论文部分内容阅读
悬链线法是一种具有独特优点的定向钻井方法。本文在文献〔1〕的基础上,试图通过有关理论分析,对悬链线法钻定向井的一些问题提供参考。考虑到悬链线法钻定向井需要连续造斜,且井越深其井斜角愈大;同时还注意到岩石与钻头、钻头与钻柱的互相作用,本文提出了将钻头与岩石间的相互作用抽象为弹性抗转支承,即不约束转角的弹性嵌固端的设想(图4)。此外,在分析时假定井眼轨迹为一平面曲线,建立悬链线法钻定向井下部钻柱的三维挠曲变形的计算模型;提出了保证钻头沿预定井眼轴线(悬链线)的钻进条件:V′(o)=0,U′(o)=-tgθ。通过Laplace变换获得了该问题的解析解。文末以算例说明有关计算过程,并对所给结果进行了分析讨论。
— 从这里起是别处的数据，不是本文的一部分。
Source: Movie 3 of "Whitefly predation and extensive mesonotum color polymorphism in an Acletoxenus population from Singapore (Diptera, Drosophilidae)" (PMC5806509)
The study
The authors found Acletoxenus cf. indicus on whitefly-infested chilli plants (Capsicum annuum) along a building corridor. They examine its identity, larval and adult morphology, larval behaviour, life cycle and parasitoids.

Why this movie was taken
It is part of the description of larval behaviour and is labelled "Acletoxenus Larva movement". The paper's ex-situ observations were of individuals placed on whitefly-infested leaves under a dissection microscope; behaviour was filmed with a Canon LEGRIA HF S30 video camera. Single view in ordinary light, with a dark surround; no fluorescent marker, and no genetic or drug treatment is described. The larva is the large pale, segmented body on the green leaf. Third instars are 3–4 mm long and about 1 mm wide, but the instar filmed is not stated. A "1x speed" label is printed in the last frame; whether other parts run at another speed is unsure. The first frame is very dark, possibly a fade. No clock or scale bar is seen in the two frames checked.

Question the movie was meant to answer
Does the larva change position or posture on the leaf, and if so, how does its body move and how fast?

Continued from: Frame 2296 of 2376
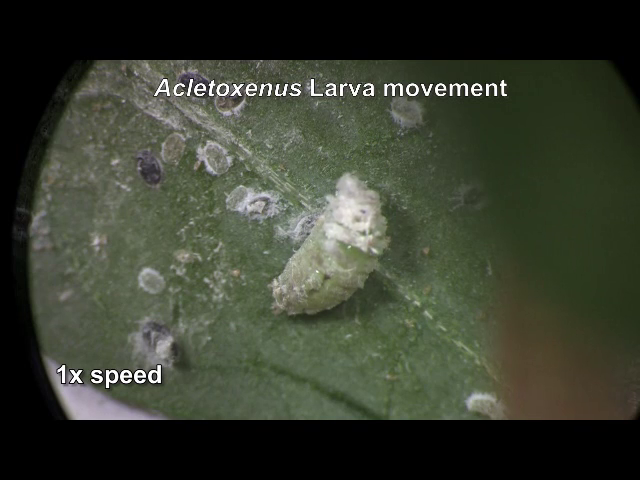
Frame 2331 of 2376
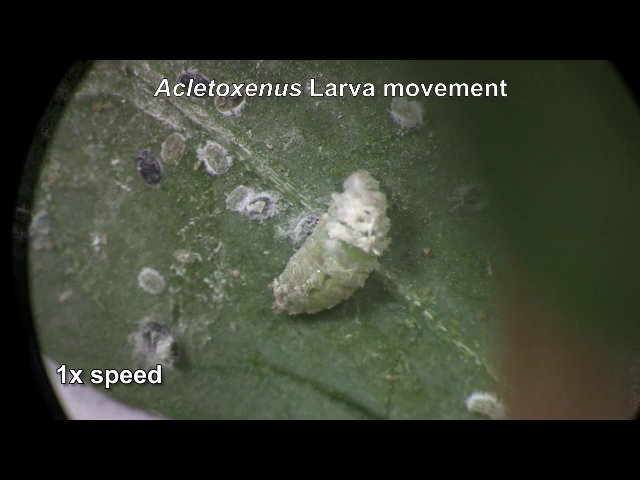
The larva reverses its sweep, but only at the end of its body: the head tip stretches slightly and swings back, away from the midrib whitefly, by roughly 5–8% of a body length. This takes just over a second, in two small jumps, with slightly more of the shift in the second half. The tail holds still, and the wax plates with the dark spots move much less, so bending is concentrated in the last few segments. Longitudinal muscles on the stretched flank are probably shortening while the inner flank relaxes, with fluid pressure extending the tip.

As it extends, a rounded, less waxy, greyish end shows beyond the plates, perhaps the same brown tip seen in the earlier clip. In *Drosophila*, the small head segments can telescope in and out like this during searching. No mouthhooks are resolved. Turning away from the whitefly again fits exploration more than feeding.

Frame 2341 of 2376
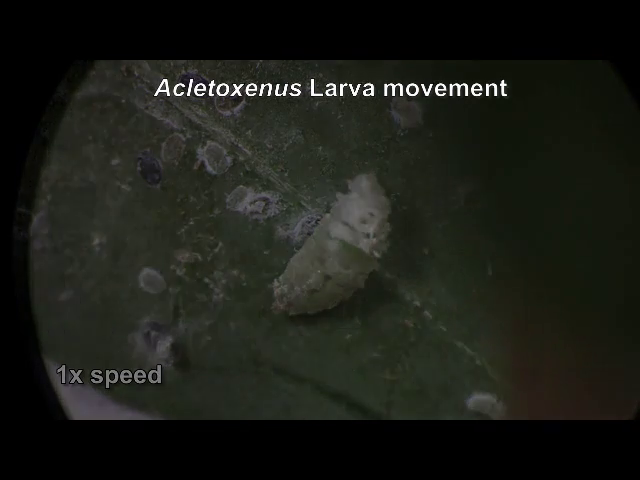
The larva carries its sweep away from the midrib whitefly a little further. The head tip shifts by only about 2% of body length, spread over the interval, while the tail and the surrounding whiteflies stay fixed. This fits the end of the same bend, with the first few segments still being pulled by muscles on the outer flank against a gripping tail. The whole interval lasts under half a second and the clip is fading out, so it does not show whether the larva then finishes its sweep, pauses or crawls on.

The footage thus ends with the larva searching rather than feeding. It has shown backward and forward strides, turns and repeated head sweeps. The head identity rests on companion footage of the waxy end at its prey, on these sweeps and on the brief whitefly contact in the 4x clip, because mouthhooks are never resolved here.

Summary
This legless fly larva moves by waves of shortening along a soft, fluid-filled body, probably by segmental muscle contraction against a gripping end. The waxy end is very probably the head: companion footage shows it at whitefly prey, and here it sweeps and touches a whitefly. The opening (frames 1–211) is a frozen title picture and says nothing about rest. In the 4x clip, the larva first backs up the leaf, greenish tail leading (246–356), and its head lets go of a whitefly case on the way (near 300). It then sweeps its head and turns by roughly a right angle (356–651, about 40–47 seconds real time), dislodging a whitefly body near the margin. It crawls forward to the leaf edge, backs off (to 896), pivots, touches the displaced whitefly for about four to five seconds (near 1113–1145), and moves on head first (to 1251).

In the 1x clip (from about 1396), probably filmed earlier, the tail mostly holds still, with two forward steps of about a tenth of a body length. The head repeatedly stretches and sweeps from side to side, probably through unequal contraction of the two flanks, as in *Drosophila* (PMC3156121). No feeding was seen. Real times assume the speed labels and 25–30 frames per second.

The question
The movie answers largely yes. The larva changes both position (246–356, 651–896) and posture (356–651, 1411–2331). Its fastest sustained crawl, frames 261–341, is backward and covers just over half a body length in 11–13 seconds, or about 4–5% per second, in strides of roughly three seconds. Turns and sweeps take about 10–47 seconds. Without a scale bar or known instar, this cannot be converted to millimetres.

The close views show the waves the caption claims. During backing, the head end shifts first and the tail about a second later (211–246); during forward steps, the tail shifts first and the middle and front follow one to two seconds later (1706–2001, 2001–2296). Muscle activity itself was not recorded.

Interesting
The wax coat covers mainly the head end and splits into plates along the furrows (1411, 2341), leaving the folds free to bend. The authors' caption says emptied whitefly cases are glued on with mucus. That the coat protects the larva is a guess. Test washed and coated larvae against predators and parasitoids.

Small tail-first steps precede sweeps of the head (1706–2001, 2001–2296). This could be a step-and-search routine for finding sparse, immobile prey. I am moderately sure of the order, but have only two examples. Film the mouthhooks from below through glass, and compare sweep rates with and without prey or prey odour.

The larva dislodges one whitefly body while sweeping, then touches and shifts it again and leaves within seconds (651–697, 1113–1149). It may reject empty or already eaten cases by touch or taste. The displacement is clear; rejection is speculative. Score each whitefly's condition before contact, and offer healthy, parasitised and empty ones.

Catenary method is a unique advantage of directional drilling method. Based on the literature [1], this paper attempts to provide some references for some problems of catenary drilling of directional wells by theoretical analysis. Considering that the catenary method for drilling directional wells needs continuous slanting, and the deeper the well is, the greater the inclination of the well is. Meanwhile, the interaction between the rock and the drill bit and the drill string is also noticed. In this paper, The interaction is abstracted as an elastic anti-rotation bearing, that is, an elastic locking end that does not constrain the corner (Figure 4). In addition, the well trajectory is assumed to be a plane curve in the analysis, and the calculation model of the three-dimensional deflection of the drillstring in the downhole part of the catenary is set up. A drill is proposed to ensure that the drill bit is along the axis of the wellbore (catenary) Condition: V ’(o) = 0, U’ (o) = - tgθ. An analytical solution of the problem is obtained by Laplace transform. At the end of this paper, an example is given to illustrate the calculation process, and the results given are analyzed and discussed.